- [Provided data]:
..............................
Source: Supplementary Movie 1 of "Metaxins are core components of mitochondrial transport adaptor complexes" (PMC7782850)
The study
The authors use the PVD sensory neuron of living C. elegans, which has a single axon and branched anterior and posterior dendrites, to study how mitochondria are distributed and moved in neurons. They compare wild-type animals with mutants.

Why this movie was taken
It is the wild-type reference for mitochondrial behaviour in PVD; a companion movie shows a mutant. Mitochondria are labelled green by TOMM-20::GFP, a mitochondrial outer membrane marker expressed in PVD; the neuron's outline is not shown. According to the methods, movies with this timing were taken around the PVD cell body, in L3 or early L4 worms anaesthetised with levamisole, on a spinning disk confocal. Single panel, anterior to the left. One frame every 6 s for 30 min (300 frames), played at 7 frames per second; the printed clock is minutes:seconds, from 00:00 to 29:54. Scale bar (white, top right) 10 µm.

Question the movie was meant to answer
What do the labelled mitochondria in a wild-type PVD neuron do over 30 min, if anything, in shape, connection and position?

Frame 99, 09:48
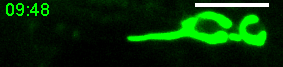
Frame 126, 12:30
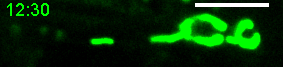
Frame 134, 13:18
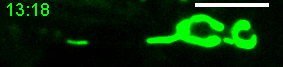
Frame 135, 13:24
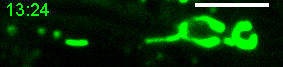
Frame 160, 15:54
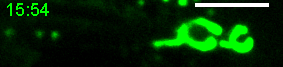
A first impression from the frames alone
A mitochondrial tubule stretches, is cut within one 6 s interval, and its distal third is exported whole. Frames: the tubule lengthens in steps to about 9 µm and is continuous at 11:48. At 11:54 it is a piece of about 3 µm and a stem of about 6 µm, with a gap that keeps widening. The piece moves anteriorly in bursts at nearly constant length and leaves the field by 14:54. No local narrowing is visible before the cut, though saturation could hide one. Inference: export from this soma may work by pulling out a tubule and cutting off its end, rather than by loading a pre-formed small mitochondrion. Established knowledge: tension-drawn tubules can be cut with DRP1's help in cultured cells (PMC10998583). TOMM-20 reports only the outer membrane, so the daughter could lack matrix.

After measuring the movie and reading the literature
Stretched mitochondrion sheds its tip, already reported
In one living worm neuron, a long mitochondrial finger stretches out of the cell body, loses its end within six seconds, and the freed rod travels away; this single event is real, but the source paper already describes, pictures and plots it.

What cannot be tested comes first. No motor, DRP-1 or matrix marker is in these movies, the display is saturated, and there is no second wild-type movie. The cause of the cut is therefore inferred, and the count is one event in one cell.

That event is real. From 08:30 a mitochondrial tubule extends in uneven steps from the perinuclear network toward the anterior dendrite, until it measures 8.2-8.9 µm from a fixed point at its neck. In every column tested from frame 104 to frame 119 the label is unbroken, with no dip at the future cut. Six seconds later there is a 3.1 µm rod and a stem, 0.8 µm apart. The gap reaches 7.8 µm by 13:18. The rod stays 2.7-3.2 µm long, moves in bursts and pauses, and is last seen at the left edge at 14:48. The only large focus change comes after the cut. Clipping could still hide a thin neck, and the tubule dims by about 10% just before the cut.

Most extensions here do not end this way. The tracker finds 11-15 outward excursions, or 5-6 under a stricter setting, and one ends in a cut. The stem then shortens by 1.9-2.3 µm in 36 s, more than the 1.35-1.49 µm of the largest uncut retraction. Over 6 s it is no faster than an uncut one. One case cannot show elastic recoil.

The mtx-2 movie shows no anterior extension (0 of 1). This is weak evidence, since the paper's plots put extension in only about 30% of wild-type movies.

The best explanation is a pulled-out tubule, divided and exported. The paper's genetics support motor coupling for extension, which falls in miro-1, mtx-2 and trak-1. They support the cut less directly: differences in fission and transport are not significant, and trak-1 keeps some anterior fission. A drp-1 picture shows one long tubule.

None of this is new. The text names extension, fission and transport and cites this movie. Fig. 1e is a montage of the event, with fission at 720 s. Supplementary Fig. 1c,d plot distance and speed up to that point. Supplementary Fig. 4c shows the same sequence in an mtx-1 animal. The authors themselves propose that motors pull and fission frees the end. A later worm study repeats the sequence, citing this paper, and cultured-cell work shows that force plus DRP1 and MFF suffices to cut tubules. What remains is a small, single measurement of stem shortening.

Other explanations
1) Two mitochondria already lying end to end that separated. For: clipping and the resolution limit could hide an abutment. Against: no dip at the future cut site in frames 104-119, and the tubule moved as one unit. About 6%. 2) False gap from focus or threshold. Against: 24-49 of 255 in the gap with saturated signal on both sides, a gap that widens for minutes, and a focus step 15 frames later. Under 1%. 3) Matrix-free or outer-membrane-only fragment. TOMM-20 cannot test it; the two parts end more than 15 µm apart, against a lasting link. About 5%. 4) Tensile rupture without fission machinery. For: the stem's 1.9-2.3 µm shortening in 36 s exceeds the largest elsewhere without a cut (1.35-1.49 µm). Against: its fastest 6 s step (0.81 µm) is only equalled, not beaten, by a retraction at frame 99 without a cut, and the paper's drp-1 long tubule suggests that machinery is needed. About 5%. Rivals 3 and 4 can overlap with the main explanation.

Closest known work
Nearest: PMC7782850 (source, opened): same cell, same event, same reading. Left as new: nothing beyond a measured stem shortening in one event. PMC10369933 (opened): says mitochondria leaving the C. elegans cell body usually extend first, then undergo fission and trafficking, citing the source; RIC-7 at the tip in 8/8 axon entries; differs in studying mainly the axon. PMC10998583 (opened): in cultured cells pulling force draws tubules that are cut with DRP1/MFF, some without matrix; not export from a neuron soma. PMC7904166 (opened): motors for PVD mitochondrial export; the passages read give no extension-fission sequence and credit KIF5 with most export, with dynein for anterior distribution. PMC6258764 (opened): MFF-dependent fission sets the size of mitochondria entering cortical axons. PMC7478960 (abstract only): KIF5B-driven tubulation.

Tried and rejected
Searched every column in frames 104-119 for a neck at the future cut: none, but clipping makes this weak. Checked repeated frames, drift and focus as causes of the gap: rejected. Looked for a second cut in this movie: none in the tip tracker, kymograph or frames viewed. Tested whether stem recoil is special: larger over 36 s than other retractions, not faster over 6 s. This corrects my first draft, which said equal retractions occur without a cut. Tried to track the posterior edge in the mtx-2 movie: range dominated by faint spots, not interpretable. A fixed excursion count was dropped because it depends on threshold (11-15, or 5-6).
..............................
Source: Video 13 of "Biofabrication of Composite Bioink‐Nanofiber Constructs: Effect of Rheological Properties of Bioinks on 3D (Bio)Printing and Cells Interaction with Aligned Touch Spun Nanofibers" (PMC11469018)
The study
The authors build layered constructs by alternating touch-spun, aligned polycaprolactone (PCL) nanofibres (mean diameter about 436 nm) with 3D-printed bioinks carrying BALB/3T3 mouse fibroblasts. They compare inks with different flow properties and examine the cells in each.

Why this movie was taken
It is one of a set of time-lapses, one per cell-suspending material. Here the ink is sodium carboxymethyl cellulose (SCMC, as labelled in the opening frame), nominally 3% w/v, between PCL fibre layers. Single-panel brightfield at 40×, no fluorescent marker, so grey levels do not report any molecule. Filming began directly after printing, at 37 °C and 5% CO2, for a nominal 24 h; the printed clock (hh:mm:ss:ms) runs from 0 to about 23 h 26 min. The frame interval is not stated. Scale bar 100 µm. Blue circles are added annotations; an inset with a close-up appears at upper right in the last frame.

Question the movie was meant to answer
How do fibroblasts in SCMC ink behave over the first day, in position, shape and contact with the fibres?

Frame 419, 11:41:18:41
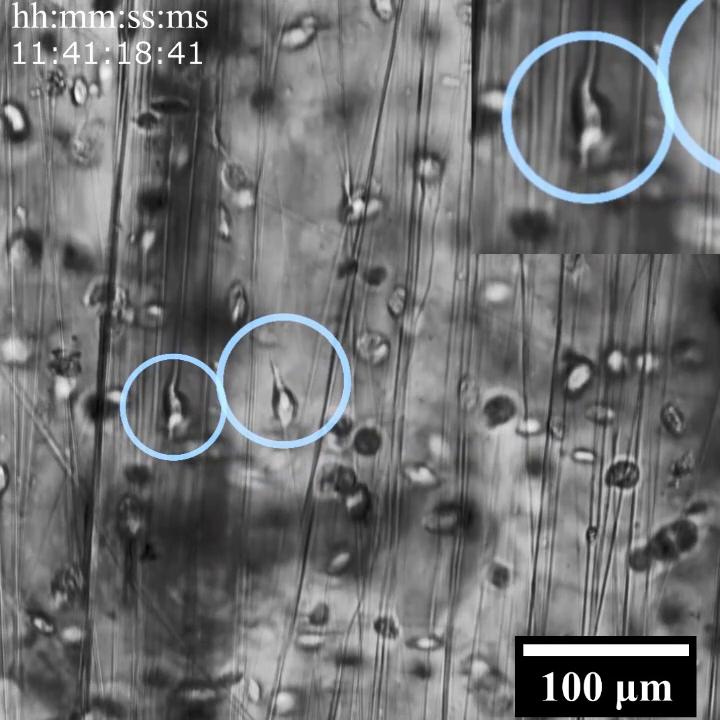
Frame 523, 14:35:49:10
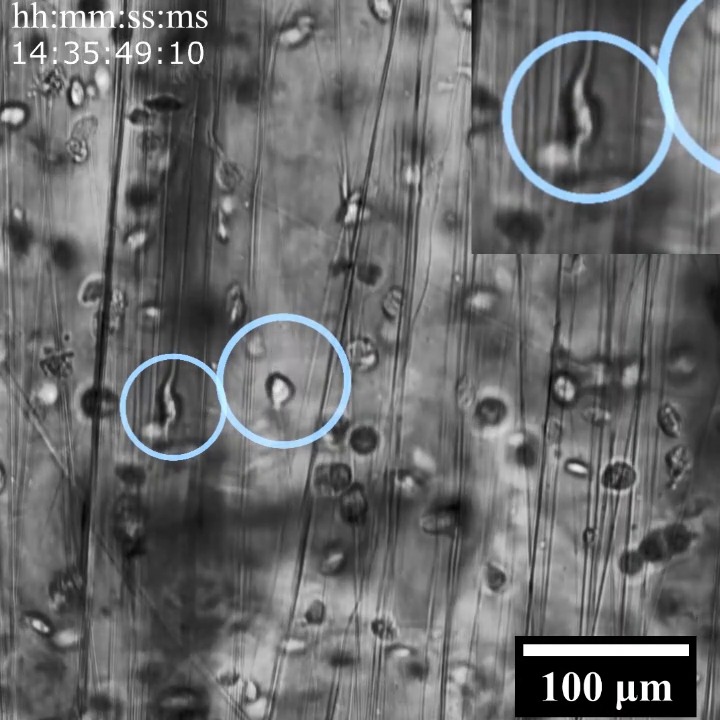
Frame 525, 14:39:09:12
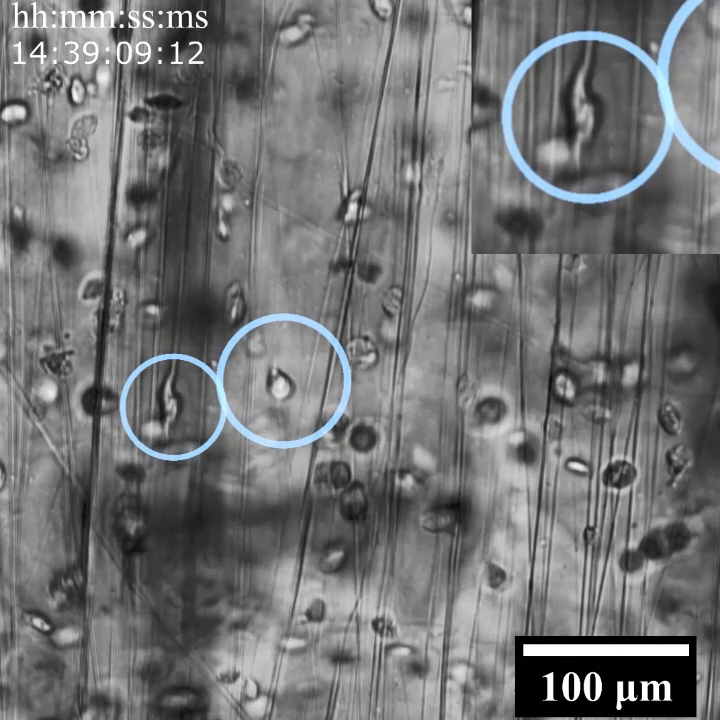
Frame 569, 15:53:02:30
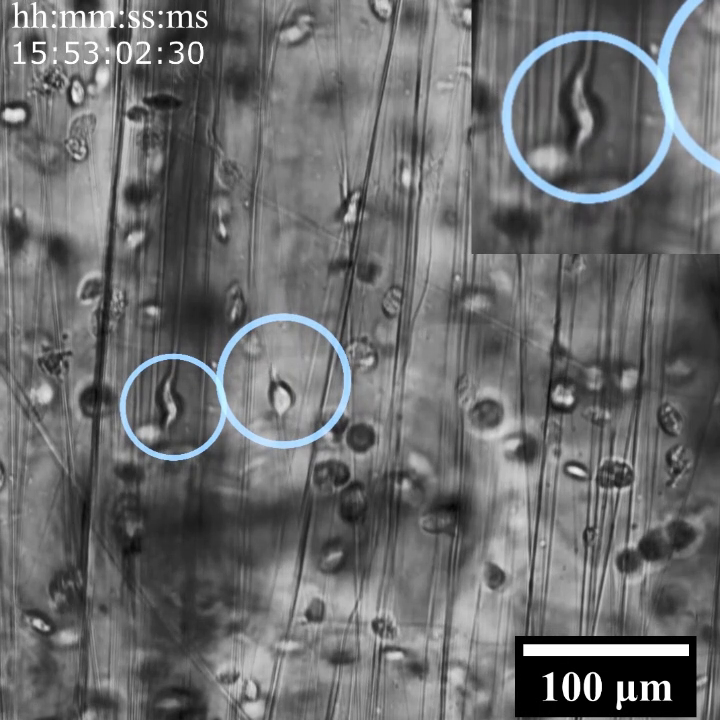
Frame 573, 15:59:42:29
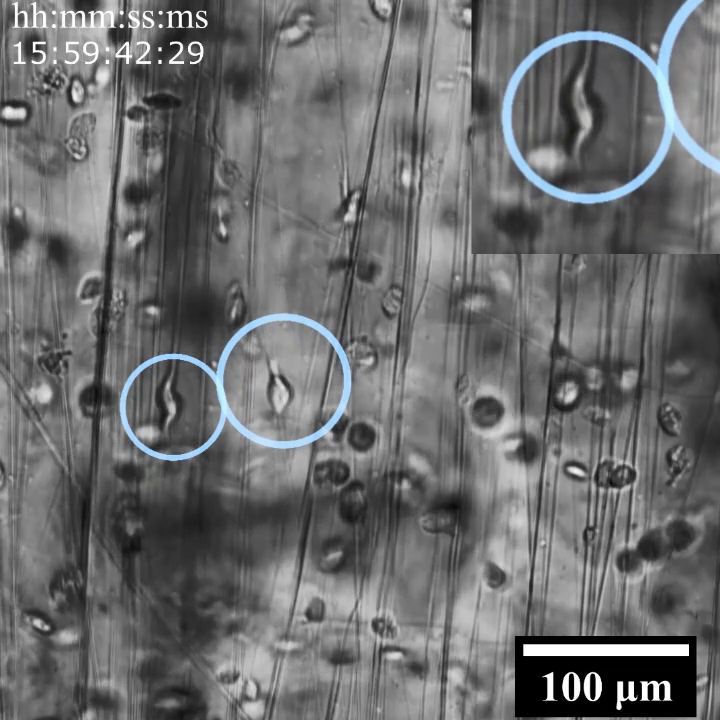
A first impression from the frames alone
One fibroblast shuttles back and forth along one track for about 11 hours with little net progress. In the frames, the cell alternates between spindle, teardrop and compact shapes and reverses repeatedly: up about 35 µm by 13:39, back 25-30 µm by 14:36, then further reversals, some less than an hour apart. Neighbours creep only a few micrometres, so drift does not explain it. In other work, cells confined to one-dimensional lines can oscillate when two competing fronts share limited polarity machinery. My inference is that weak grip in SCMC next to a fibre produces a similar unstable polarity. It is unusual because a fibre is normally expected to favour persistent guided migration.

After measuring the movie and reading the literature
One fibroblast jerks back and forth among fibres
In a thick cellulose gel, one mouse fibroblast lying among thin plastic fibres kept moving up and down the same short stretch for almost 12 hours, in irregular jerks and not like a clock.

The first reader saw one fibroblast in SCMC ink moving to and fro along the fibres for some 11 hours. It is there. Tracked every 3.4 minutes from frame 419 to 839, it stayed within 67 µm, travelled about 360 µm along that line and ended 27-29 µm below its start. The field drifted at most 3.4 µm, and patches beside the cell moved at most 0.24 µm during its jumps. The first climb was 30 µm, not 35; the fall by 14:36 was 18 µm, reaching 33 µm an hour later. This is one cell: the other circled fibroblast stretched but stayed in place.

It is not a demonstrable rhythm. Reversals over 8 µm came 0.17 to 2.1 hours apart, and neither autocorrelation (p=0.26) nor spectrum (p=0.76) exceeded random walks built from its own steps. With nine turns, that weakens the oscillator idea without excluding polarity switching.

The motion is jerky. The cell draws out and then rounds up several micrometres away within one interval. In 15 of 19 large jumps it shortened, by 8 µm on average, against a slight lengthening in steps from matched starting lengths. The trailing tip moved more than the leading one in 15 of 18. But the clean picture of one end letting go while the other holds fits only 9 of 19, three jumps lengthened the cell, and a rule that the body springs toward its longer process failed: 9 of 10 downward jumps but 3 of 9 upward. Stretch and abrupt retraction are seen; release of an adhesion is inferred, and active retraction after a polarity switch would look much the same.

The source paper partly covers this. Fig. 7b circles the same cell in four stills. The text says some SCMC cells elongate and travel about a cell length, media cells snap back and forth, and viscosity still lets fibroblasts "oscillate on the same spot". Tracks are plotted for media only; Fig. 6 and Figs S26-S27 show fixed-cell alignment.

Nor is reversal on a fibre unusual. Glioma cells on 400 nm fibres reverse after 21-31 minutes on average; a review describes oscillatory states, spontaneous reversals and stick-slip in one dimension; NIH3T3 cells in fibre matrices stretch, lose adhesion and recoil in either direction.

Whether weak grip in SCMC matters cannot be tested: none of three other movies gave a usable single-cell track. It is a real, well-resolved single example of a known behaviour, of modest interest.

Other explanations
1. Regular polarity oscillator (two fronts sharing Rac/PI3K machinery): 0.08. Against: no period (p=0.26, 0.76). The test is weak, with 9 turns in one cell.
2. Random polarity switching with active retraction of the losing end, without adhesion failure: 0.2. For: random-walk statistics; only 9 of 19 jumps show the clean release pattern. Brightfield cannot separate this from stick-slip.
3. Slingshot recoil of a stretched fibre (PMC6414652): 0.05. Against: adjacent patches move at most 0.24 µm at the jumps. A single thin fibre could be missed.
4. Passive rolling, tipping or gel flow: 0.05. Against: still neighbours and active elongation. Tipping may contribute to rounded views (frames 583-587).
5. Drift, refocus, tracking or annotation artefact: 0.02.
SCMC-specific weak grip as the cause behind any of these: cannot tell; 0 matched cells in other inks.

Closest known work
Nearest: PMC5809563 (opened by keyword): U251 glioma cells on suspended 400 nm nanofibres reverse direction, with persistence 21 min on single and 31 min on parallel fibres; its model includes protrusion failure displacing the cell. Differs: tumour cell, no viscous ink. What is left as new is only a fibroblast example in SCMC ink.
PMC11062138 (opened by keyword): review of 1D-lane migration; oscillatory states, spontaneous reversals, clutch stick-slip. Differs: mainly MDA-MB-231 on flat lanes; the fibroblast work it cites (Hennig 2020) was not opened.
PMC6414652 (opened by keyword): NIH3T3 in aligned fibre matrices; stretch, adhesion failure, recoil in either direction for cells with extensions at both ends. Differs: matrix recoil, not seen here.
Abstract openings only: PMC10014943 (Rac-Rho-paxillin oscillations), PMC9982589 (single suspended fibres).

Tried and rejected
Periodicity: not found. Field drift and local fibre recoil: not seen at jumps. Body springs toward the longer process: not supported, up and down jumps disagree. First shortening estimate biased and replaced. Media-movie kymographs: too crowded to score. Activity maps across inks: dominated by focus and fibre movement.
..............................
- [Task description]: Drop the pictures; return the lines above from the line containing "It is the wild-type" to the line containing "Frame 160, 15:54", both included, exactly.

- [Exercise output]:
It is the wild-type reference for mitochondrial behaviour in PVD; a companion movie shows a mutant. Mitochondria are labelled green by TOMM-20::GFP, a mitochondrial outer membrane marker expressed in PVD; the neuron's outline is not shown. According to the methods, movies with this timing were taken around the PVD cell body, in L3 or early L4 worms anaesthetised with levamisole, on a spinning disk confocal. Single panel, anterior to the left. One frame every 6 s for 30 min (300 frames), played at 7 frames per second; the printed clock is minutes:seconds, from 00:00 to 29:54. Scale bar (white, top right) 10 µm.

Question the movie was meant to answer
What do the labelled mitochondria in a wild-type PVD neuron do over 30 min, if anything, in shape, connection and position?

Frame 99, 09:48
Frame 126, 12:30
Frame 134, 13:18
Frame 135, 13:24
Frame 160, 15:54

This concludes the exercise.